Food Waste ist kein Nachhaltigkeits-, sondern ein Margen-Thema#
Food Waste wird in der öffentlichen Debatte meistens als Umwelt-Thema verhandelt. In der Gastronomie ist es zuerst ein Kosten-Thema: Was im Müll landet, hat ein Vielfaches an Einkaufs-, Vorbereitungs-, Lager- und Entsorgungskosten verursacht. Wer Food Waste reduziert, senkt direkt seine Wareneinsatzquote — und tut nebenbei etwas Sinnvolles für die CO₂-Bilanz.
In diesem Artikel zeige ich dir, wie Lean Food Waste systematisch beseitigt — und welche drei Hebel die größte Wirkung haben.
Wo Food Waste in der Gastronomie entsteht#
| Quelle | Anteil am Gesamt-Waste | Ursache |
|---|---|---|
| Überproduktion (Mise en Place) | ca. 40 % | „Sicher ist sicher"-Vorbereitung |
| Lager-Verderb (FIFO-Fehler) | ca. 25 % | unstrukturierte Lagerhaltung |
| Teller-Reste | ca. 20 % | Portionsgrößen, falsche Speisen-Empfehlung |
| Vorbereitungsabfall | ca. 10 % | Zuschnitt-Standards fehlen |
| Reklamationen + Fehler | ca. 5 % | Prozess-Probleme |
(Schätzwerte aus deutschen Gastro-Studien)
Die drei größten Hebel#
Hebel 1 — Mise-en-Place-Mengen-Disziplin. Mise en Place ist die größte unsichtbare Food-Waste-Quelle. Köche bereiten lieber zu viel vor — aus Angst, dass es nicht reicht. Die Lösung ist nicht „weniger vorbereiten", sondern Bedarfsprognose. Konkret: pro Speise eine erwartete Tagesmenge dokumentieren, abends Soll vs.

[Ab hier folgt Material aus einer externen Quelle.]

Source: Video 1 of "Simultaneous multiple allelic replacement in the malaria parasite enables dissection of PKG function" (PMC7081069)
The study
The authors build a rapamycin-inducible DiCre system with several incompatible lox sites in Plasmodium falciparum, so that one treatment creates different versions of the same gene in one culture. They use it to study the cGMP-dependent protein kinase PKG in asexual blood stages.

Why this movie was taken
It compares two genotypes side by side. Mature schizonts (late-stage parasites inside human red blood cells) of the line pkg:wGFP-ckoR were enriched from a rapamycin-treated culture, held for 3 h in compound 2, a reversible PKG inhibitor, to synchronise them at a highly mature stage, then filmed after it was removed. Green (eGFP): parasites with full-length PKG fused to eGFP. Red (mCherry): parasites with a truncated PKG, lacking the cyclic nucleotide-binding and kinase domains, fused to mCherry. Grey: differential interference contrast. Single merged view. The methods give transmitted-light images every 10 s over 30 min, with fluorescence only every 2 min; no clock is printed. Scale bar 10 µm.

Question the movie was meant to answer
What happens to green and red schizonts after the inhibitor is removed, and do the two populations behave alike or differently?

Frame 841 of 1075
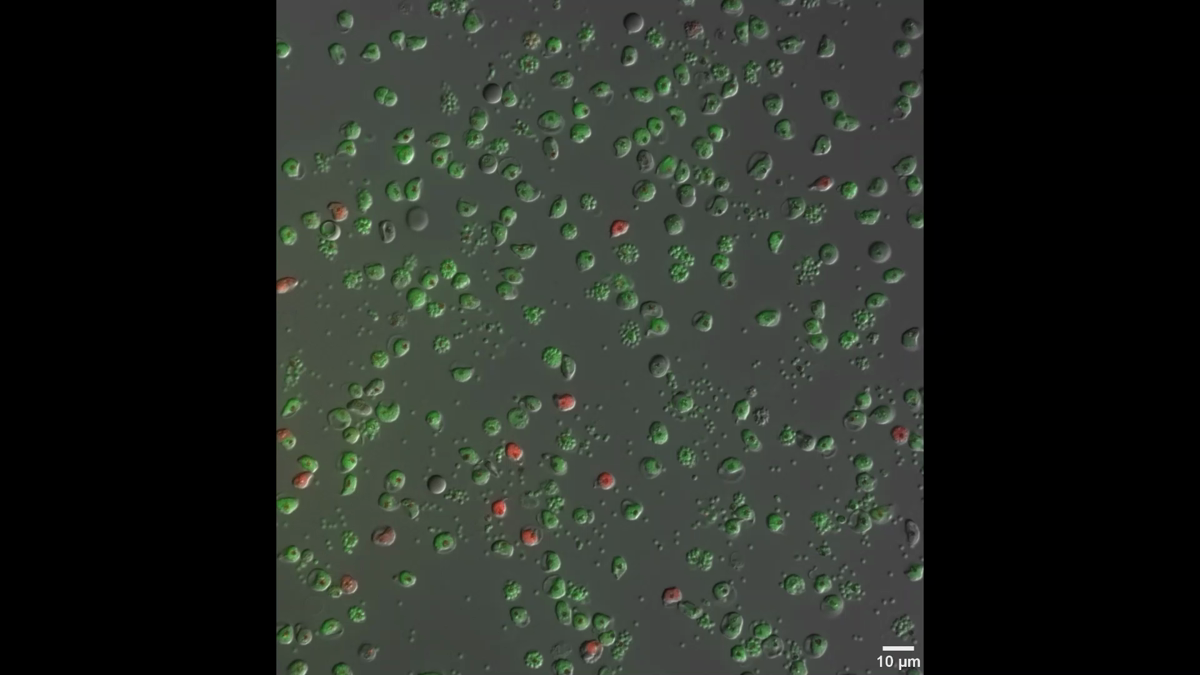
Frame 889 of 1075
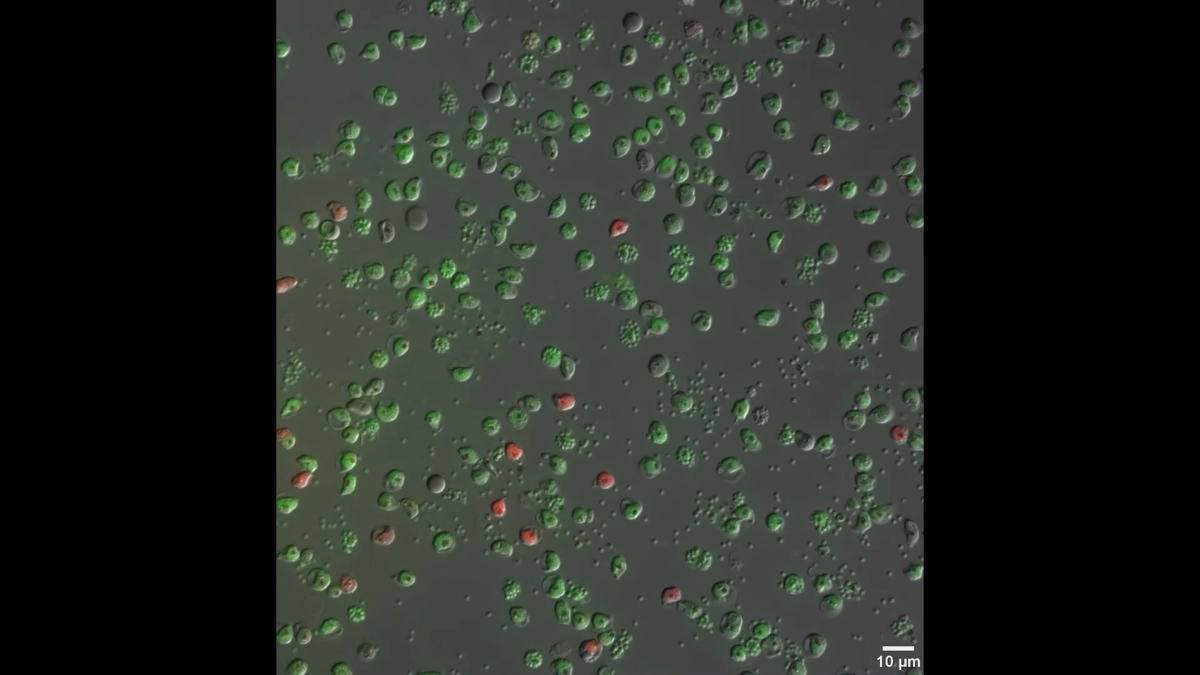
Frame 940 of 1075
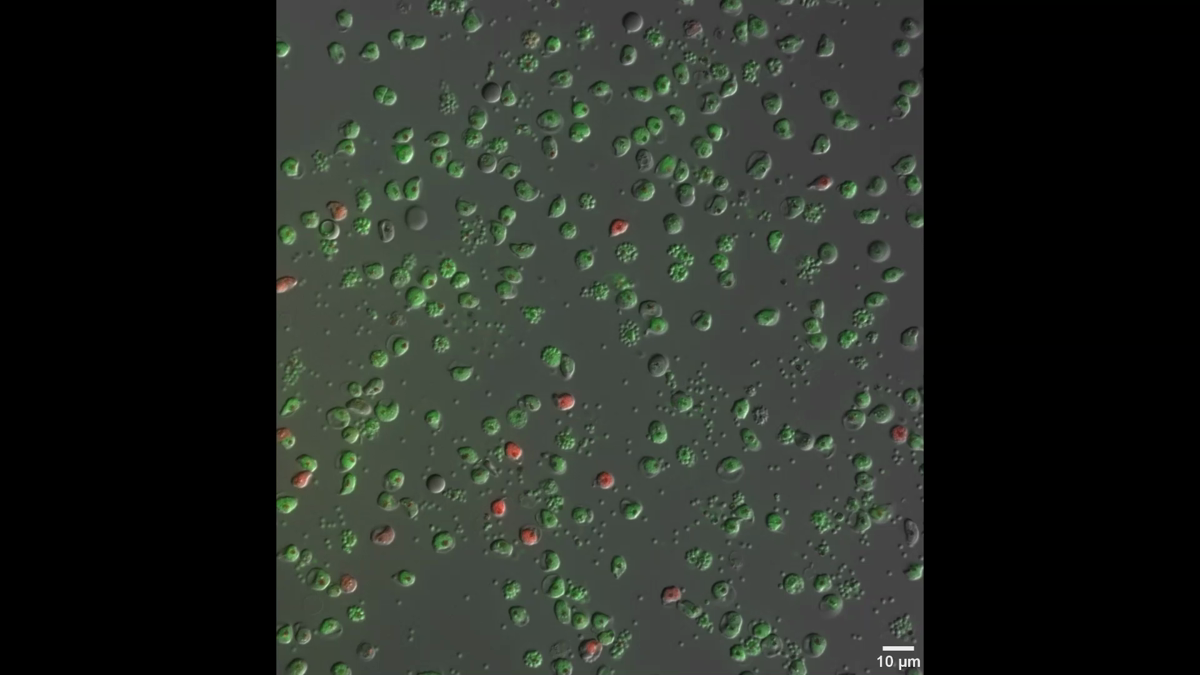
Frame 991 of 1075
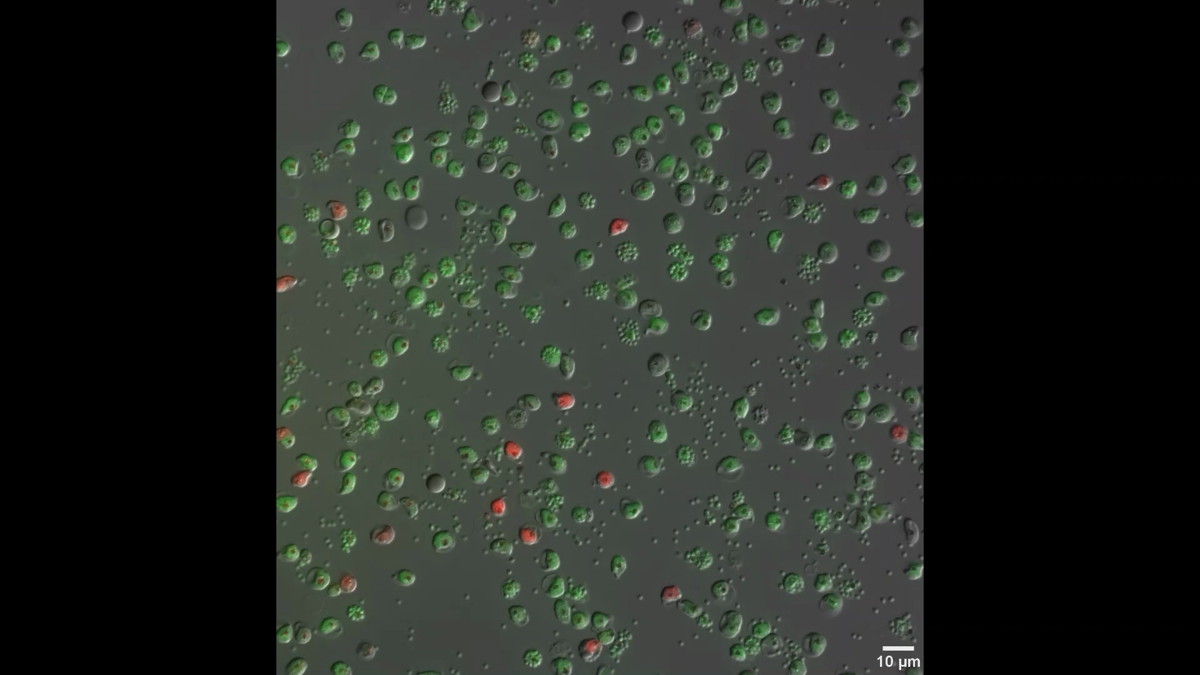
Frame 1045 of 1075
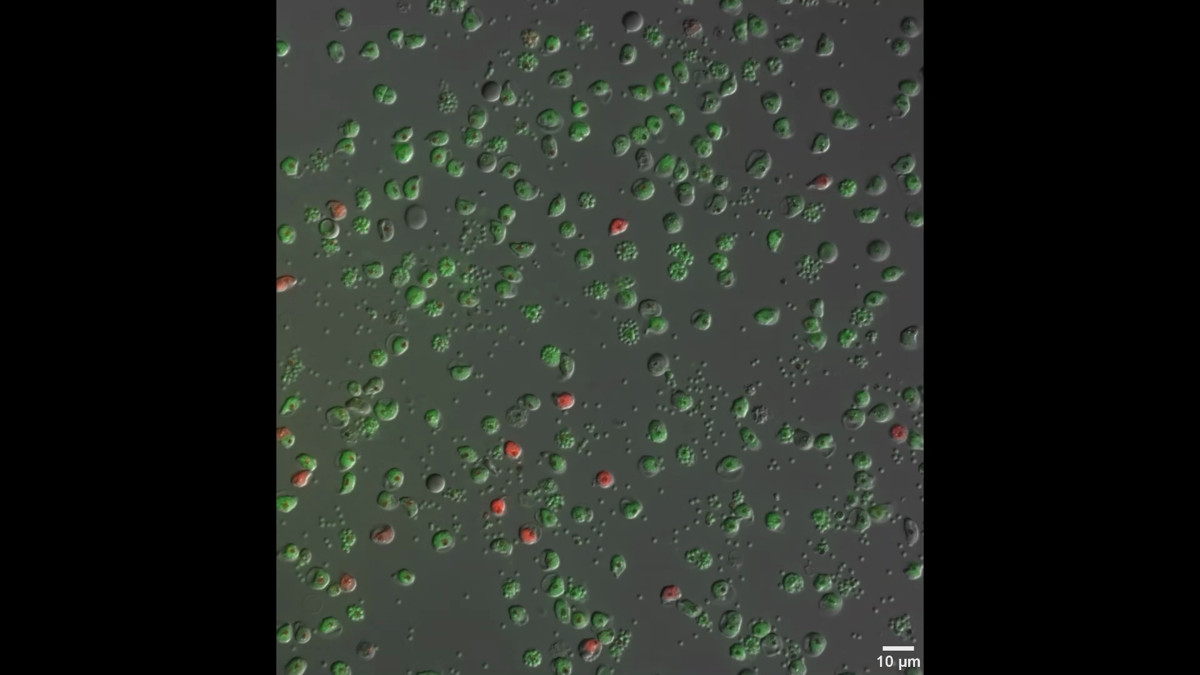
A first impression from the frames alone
A stalled eGFP petal cluster deteriorates and loses PKG-eGFP without releasing merozoites. This schizont holds clear petals until about frame 798. By frame 829 it is a rounder granular body, its eGFP is lower from the refresh near frame 838, and it is almost unlabelled from frame 991. No merozoites leave it. PKG-eGFP sits inside merozoites, so its loss suggests that the merozoites' own membranes failed, not just the vacuole or host membrane. eGFP falls over at least two fluorescence refreshes, which suggests progressive leakage or degradation rather than one rupture. If so, the gap between the two membrane steps may be a time-limited state in which stalled merozoites die, for example through exposure to their own discharged proteases or perforins. That cause is a guess.

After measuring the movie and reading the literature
One stalled parasite cluster breaks down in place
In 1 of 33 clusters of malaria parasites followed inside or around their host cells, the daughter parasites abruptly lost their outlines and then their green label without visibly getting out; a neighbouring cell that had never formed such a cluster did nearly the same.

The wider claim, that stalling kills merozoites, is not shown. It needs dye exclusion and z-stacks, which this file cannot give, and a higher rate of collapse in stalled clusters. The rate is 1 of 33 clusters against 1 of about 193 other non-dispersing cells, p = 0.27, with groups set by eye.

What is seen is one well-timed failure. Malaria merozoites leave the red cell in steps: the schizont rounds up, the vacuole breaks, the host membrane becomes leaky and then ruptures. This cell forms petals between frames 93 and 101 and keeps them until 805. In the next stored image (811) they are gone, and DIC texture keeps falling from 18.9 to about 11. All 32 comparator clusters kept at least 0.88 of their texture over the same interval; this one kept 0.61. The neighbour touching it stays sharp, so focus is a poor explanation.

The fluorescence story needs correcting. Green is refreshed only every 150 frames, so the overlay between is stale. At the 841 refresh total green was 0.84 of its earlier value, inside the comparator range. Core loss and rim gain, taken singly, were also inside it; their ratio moved further than in any of 32, on coarse colour data. At 991 green was 0.23. So there is some spreading, then loss; gradual and sudden loss cannot be told apart. The radius did not change measurably.

This order makes merozoite lysis in place the likeliest reading for this cell. That is inference; the cause is untested.

Against a special role for stalling, a nearby smooth cell, never petal-shaped, collapsed in place between 945 and 951 and had lost green at 991; my eGFP screen had missed it. Video 2 has a rounded cell that collapses without petals, and its egressing controls carry no label. Sporadic lysis of damaged cells covers all three cases, though the damage is unidentified.

The source paper does not discuss the event in the passages read. Fig 3E shows the same cell green, then pale, unmarked. Fig S2 and Fig 4 do not resolve it. The nearest paper opened describes clustered merozoites trapped by heparin; ionophore can kill immature schizonts within the host cell. What remains new is the timed sequence in one cell, useful mainly as a caution when scoring egress.

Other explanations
1. Sporadic lysis of damaged cells (light, handling, osmotic or serum-free stress), unrelated to stalling: ~60% as cause. For: the smooth cell in Video 1, a label-poor round cell in Video 1 (top left row) and a rounded cell in Video 2 also lyse. Against: no dose or illumination test; the damage is not identified.

2. Stalled-state toxicity from the parasite's own proteases or lytic proteins: ~15%. For: target lysed after ~94 images as petals. Against: 32 of 33 clusters did not; second cell had no petals; p = 0.27. PMC10325081 found two perforin-like proteins not essential for egress.

3. Late host-membrane poration or rupture letting out already damaged contents: ~20%. For: outline kept after 811, label persists at 841. Against: membranes cannot be told apart here.

4. Focus or drift: ~5%. Against: contacting neighbour stays sharp; eGFP stays at 0.23-0.25.

As to the mode of loss, gradual and sudden eGFP loss cannot be separated: there is one intermediate sample only.

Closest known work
Nearest: PMC5612957 (opened): heparin gives distorted infected cells with clustered merozoites mostly trapped in erythrocytes. Same: clusters that fail to leave. Different: drug-induced; no loss of a cytosolic label from them in the passages read.

PMC3564835 (opened): ionophore kills immature schizonts inside the host cell with vacuole swelling; flower stage averages 6.8 min in controls. Same: death in the host cell. Different: ionophore, immature cells, no collapse after petals.

PMC8167364 (opened): SERA6- or MSA180-null schizonts stop after PVM rupture and RBCM poration. Same: arrest between steps. Different: genetic; merozoite death not seen in passages read.

PMC10325081 (opened): LCAT-null merozoites clump. Different: clumps not reported to lyse in passages read.

PMC9747762 (opened): PfATP4 inhibitors cause Na+-dependent host-cell lysis. Different: drug.

PMC13183284, PMC11731718 (opened): no matching event in passages read.

Left as new: the timed order in one cell, petals, abrupt loss of refractility, then loss of a cytosolic label, without drug on the dish or a known defect.

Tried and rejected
Progressive eGFP leak over two refreshes: not supported; the first (841) is within comparator range in total green, though rim/core rises beyond all 32. Rounder, larger remnant: no measurable radius change. Stalling raises lysis: 1/33 against 1/193, p = 0.27. Focus, drift and bleaching do not account for it. Other in-place losses among the 22 dimmed objects: only the target by eye, but the screen missed the second cell. An unlabelled petal-like body near (770,417) in frame 1 does not visibly change, so it gives no timing. Video 2 texture screen: 12 hits, mostly drifting or dispersing merozoites, one in-place collapse without petals.

Ist erfassen, nach 4 Wochen die Mengen anpassen.
Hebel 2 — FIFO-Disziplin im Lager. Ein konsequentes FIFO-System reduziert Verderb-Verluste signifikant. Die Methode ist trivial: Einlagerung von hinten, Entnahme von vorne, klar markierte Bereiche. Die Disziplin ist das Schwere — daher: Markierungen, Audits, klare Verantwortlichkeit.
Hebel 3 — Menu-Engineering mit Portionsstandards. Wenn Teller-Reste hoch sind, sind oft die Portionen zu groß ODER die Speisen passen nicht zum Gast-Typ. Lean-Werkzeug: Portionsfotografie + Wäge-Standards + monatliches Menu-Engineering nach Marge UND Teller-Rest-Quote.
Praktisches Beispiel#
Restaurant Stuttgart-Süd, 50 Sitzplätze. Vorher: ~6 kg Food Waste/Tag, ~40 € geschätzte Tagesverluste. Nach 8 Wochen mit den drei Hebeln:
- Mise-en-Place-Disziplin → ~2 kg Reduktion
- FIFO-Marker + Audits → ~1 kg Reduktion (Lager-Verderb)
- Portionsstandard für 3 problematische Speisen → ~1 kg Reduktion (Teller-Reste)
- Tagesverlust auf ~15 € reduziert
Hochgerechnet: ca. 7.500 € pro Jahr — bei minimalen Investitionskosten.
Typische Fehler bei Food-Waste-Reduktion#
- Komplette Mengen-Reduktion ohne Bedarfsprognose. Dann reicht es nicht für den Service.
- „Verwertung" als Ausrede. Übriggebliebenes Mise en Place wird selten als Nächstes-Tag-Speise verkauft — meist landet es trotzdem im Müll.
- Keine Erfassung. Ohne Wiege-Routine ist Food Waste unsichtbar.
- Personal nicht eingebunden. Köche, die das Problem sehen, finden meist die besten Lösungen.
Drei nächste Schritte
- Wäge eine Woche lang täglich deinen Food Waste. Trenne die Quellen (Mise en Place, Lager, Teller-Reste). Wenn du nicht weißt, wo du anfangen sollst, gibt dir die Lean-Potenzial-Analyse eine erste Standortbestimmung.
- Wähle den größten Hebel (meist Mise en Place) und führe Bedarfsprognose + Soll/Ist-Tracking ein.
- Mache nach 4 Wochen einen Soll/Ist-Vergleich und passe die Mengen an.